- _Records for this exercise_:

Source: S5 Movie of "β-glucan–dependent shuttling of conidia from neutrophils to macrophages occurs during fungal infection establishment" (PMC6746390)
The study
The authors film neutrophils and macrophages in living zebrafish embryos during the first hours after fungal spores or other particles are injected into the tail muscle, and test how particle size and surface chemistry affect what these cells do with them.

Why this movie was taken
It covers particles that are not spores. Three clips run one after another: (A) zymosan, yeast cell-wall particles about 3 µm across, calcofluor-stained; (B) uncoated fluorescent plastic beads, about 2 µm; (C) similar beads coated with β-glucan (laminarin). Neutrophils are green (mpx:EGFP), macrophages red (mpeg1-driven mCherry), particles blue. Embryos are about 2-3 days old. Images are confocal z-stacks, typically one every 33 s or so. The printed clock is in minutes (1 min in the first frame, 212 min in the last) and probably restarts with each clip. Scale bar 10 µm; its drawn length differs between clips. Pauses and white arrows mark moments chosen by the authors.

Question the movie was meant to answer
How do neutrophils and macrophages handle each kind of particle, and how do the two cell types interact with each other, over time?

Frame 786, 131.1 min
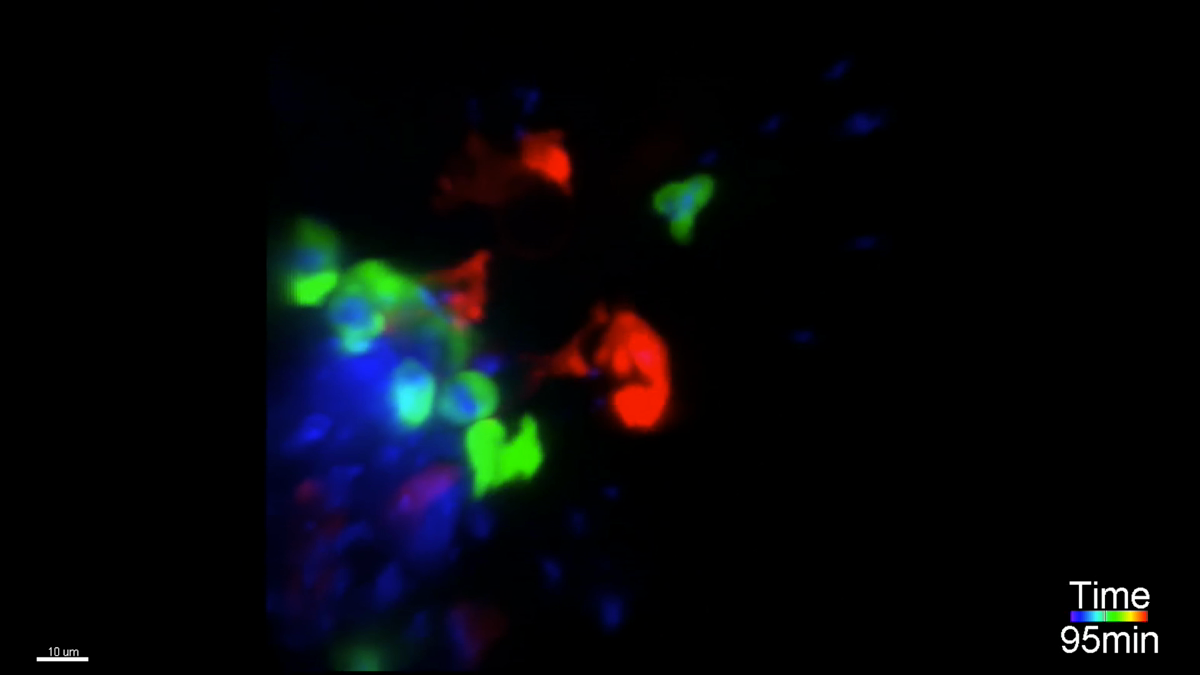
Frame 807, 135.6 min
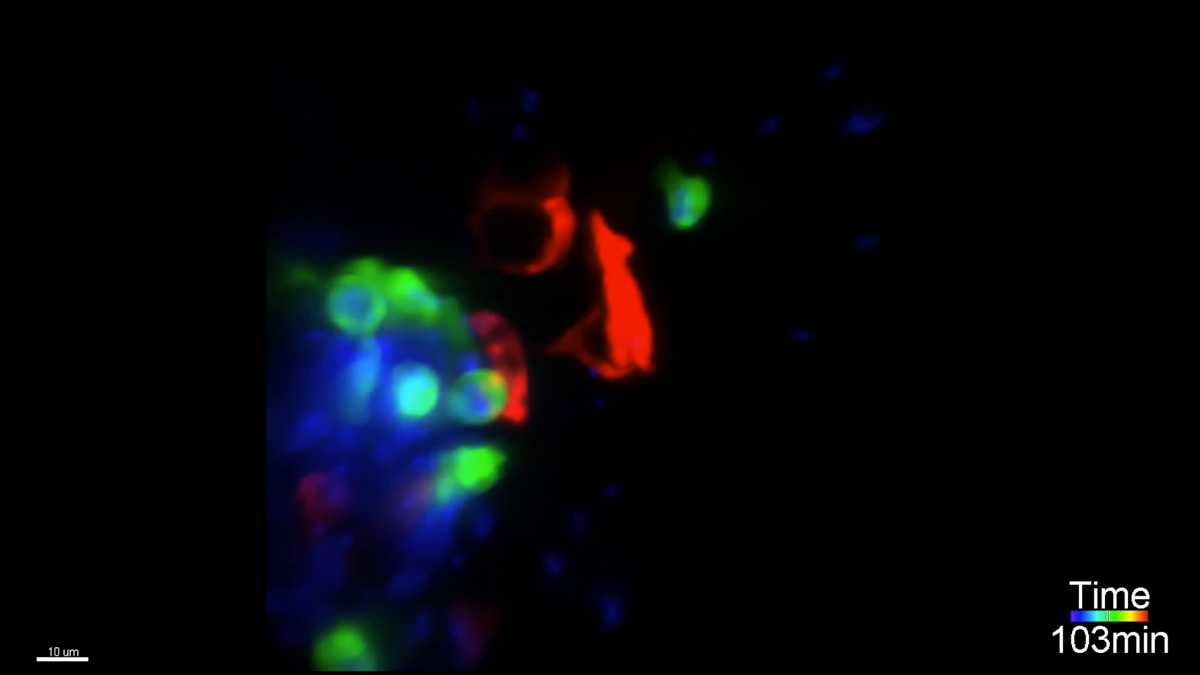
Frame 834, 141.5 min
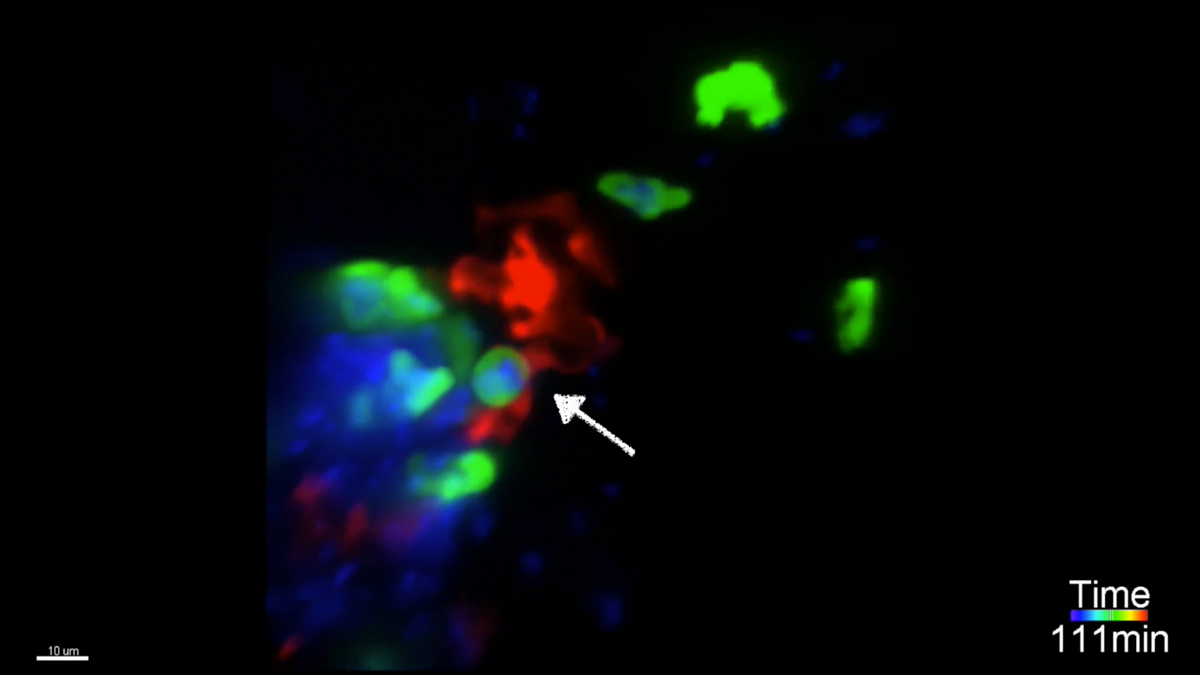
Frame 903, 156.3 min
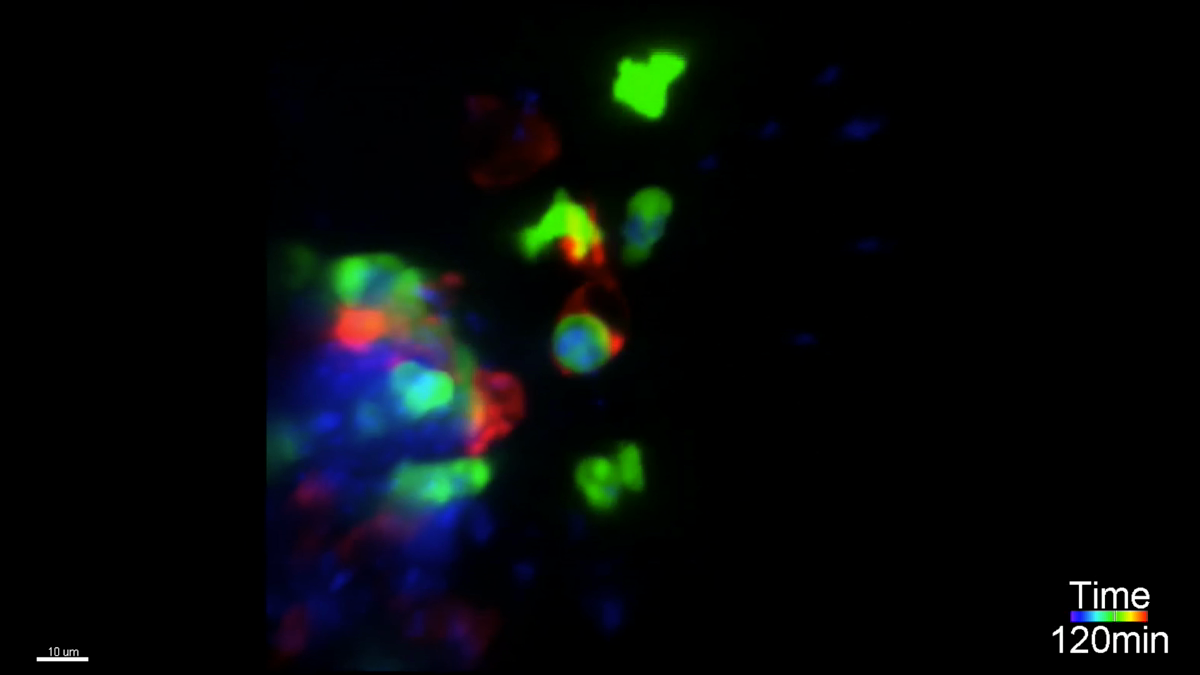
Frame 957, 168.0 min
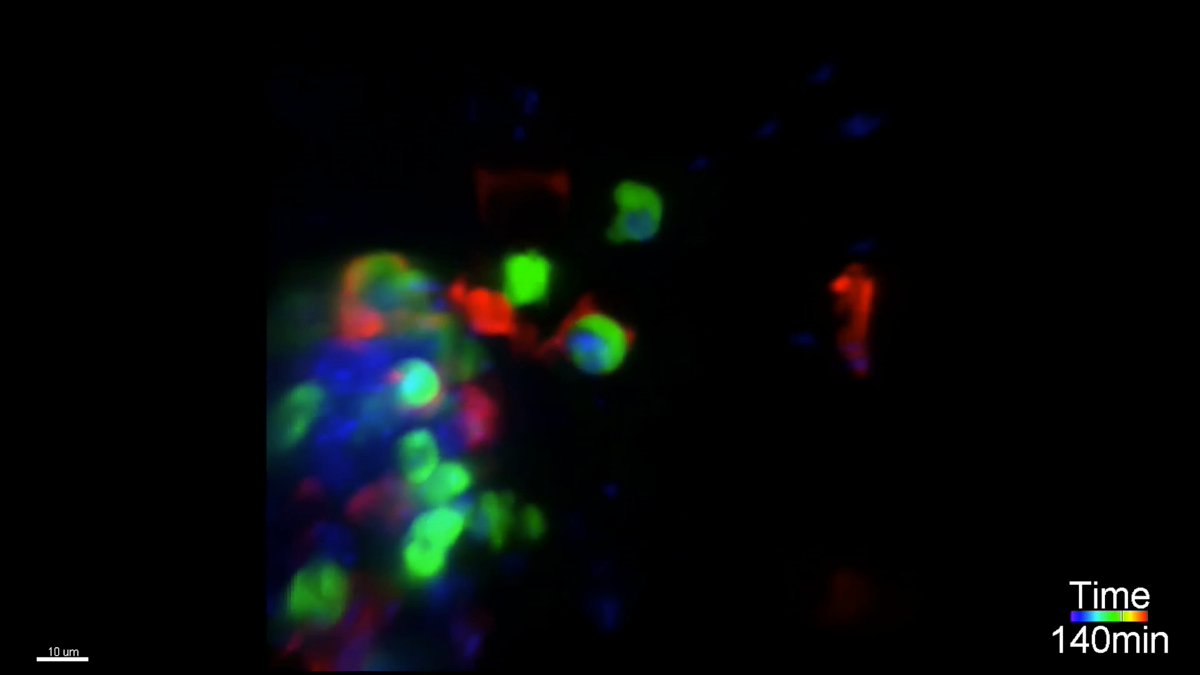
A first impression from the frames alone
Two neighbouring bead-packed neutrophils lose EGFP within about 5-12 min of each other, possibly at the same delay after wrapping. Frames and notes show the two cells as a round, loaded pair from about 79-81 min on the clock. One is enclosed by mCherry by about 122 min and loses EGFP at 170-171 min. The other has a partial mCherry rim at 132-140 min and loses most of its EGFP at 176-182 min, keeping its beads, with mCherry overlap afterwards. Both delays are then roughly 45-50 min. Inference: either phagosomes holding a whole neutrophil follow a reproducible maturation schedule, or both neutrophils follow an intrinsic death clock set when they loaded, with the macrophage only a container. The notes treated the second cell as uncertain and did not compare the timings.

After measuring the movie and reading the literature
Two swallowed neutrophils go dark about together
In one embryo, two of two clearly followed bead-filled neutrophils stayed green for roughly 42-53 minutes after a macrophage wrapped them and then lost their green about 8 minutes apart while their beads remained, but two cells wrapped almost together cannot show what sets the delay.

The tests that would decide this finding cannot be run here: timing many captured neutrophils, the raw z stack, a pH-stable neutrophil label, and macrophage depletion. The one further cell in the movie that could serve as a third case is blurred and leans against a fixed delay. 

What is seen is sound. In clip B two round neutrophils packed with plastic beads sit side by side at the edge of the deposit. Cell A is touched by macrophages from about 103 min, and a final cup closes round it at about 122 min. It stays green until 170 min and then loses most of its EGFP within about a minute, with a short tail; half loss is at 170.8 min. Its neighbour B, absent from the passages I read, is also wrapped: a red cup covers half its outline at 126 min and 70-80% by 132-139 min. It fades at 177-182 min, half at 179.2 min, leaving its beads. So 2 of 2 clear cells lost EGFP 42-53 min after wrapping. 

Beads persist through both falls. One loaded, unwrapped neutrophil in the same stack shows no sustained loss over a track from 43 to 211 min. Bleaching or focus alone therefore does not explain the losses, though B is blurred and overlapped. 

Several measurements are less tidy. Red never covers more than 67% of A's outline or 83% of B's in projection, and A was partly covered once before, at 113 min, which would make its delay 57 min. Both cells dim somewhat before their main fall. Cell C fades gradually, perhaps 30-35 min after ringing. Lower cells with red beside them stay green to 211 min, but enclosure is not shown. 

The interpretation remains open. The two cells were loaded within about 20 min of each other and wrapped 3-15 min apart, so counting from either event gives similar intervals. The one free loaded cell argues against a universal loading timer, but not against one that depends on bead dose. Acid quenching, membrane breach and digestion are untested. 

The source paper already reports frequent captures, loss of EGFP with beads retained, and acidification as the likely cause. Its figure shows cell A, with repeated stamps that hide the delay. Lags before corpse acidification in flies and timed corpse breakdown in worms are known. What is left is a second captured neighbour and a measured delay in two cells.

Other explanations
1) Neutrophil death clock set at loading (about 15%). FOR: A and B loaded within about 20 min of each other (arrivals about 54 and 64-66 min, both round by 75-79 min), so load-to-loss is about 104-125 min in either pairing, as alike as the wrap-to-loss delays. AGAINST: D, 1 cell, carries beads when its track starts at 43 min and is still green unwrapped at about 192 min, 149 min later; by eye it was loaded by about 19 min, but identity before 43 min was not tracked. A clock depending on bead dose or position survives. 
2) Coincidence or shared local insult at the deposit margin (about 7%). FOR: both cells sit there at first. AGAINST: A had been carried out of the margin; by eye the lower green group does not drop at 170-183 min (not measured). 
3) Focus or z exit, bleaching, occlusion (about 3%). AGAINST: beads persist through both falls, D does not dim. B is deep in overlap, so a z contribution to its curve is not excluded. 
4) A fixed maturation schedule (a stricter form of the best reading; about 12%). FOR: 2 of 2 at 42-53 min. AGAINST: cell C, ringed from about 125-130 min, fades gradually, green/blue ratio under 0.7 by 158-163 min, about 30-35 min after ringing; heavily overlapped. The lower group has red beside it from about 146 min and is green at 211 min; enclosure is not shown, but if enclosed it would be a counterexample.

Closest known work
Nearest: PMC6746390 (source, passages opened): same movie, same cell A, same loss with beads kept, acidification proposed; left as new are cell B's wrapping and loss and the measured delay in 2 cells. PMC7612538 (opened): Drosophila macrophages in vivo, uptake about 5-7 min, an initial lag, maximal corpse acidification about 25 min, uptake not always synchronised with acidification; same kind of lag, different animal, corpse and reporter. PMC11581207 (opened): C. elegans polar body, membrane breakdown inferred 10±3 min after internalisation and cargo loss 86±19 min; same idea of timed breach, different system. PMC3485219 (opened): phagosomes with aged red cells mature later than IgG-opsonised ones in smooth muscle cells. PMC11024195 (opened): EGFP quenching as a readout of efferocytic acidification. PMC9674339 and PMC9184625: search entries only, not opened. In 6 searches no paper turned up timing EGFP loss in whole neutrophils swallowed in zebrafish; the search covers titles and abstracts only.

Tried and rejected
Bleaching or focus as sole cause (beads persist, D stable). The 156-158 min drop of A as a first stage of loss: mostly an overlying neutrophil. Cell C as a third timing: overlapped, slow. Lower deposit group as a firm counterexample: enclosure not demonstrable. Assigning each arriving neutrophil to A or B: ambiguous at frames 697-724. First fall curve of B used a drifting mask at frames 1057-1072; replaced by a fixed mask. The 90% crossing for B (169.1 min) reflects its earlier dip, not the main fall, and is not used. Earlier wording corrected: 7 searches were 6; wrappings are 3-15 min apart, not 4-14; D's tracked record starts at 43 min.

- _Your assignment_: Only lines go in the copy, not pictures. Transcribe exactly from the start of the listing through the line containing "Frame 957, 168.0 min".

- _Output for this exercise_:
Source: S5 Movie of "β-glucan–dependent shuttling of conidia from neutrophils to macrophages occurs during fungal infection establishment" (PMC6746390)
The study
The authors film neutrophils and macrophages in living zebrafish embryos during the first hours after fungal spores or other particles are injected into the tail muscle, and test how particle size and surface chemistry affect what these cells do with them.

Why this movie was taken
It covers particles that are not spores. Three clips run one after another: (A) zymosan, yeast cell-wall particles about 3 µm across, calcofluor-stained; (B) uncoated fluorescent plastic beads, about 2 µm; (C) similar beads coated with β-glucan (laminarin). Neutrophils are green (mpx:EGFP), macrophages red (mpeg1-driven mCherry), particles blue. Embryos are about 2-3 days old. Images are confocal z-stacks, typically one every 33 s or so. The printed clock is in minutes (1 min in the first frame, 212 min in the last) and probably restarts with each clip. Scale bar 10 µm; its drawn length differs between clips. Pauses and white arrows mark moments chosen by the authors.

Question the movie was meant to answer
How do neutrophils and macrophages handle each kind of particle, and how do the two cell types interact with each other, over time?

Frame 786, 131.1 min
Frame 807, 135.6 min
Frame 834, 141.5 min
Frame 903, 156.3 min
Frame 957, 168.0 min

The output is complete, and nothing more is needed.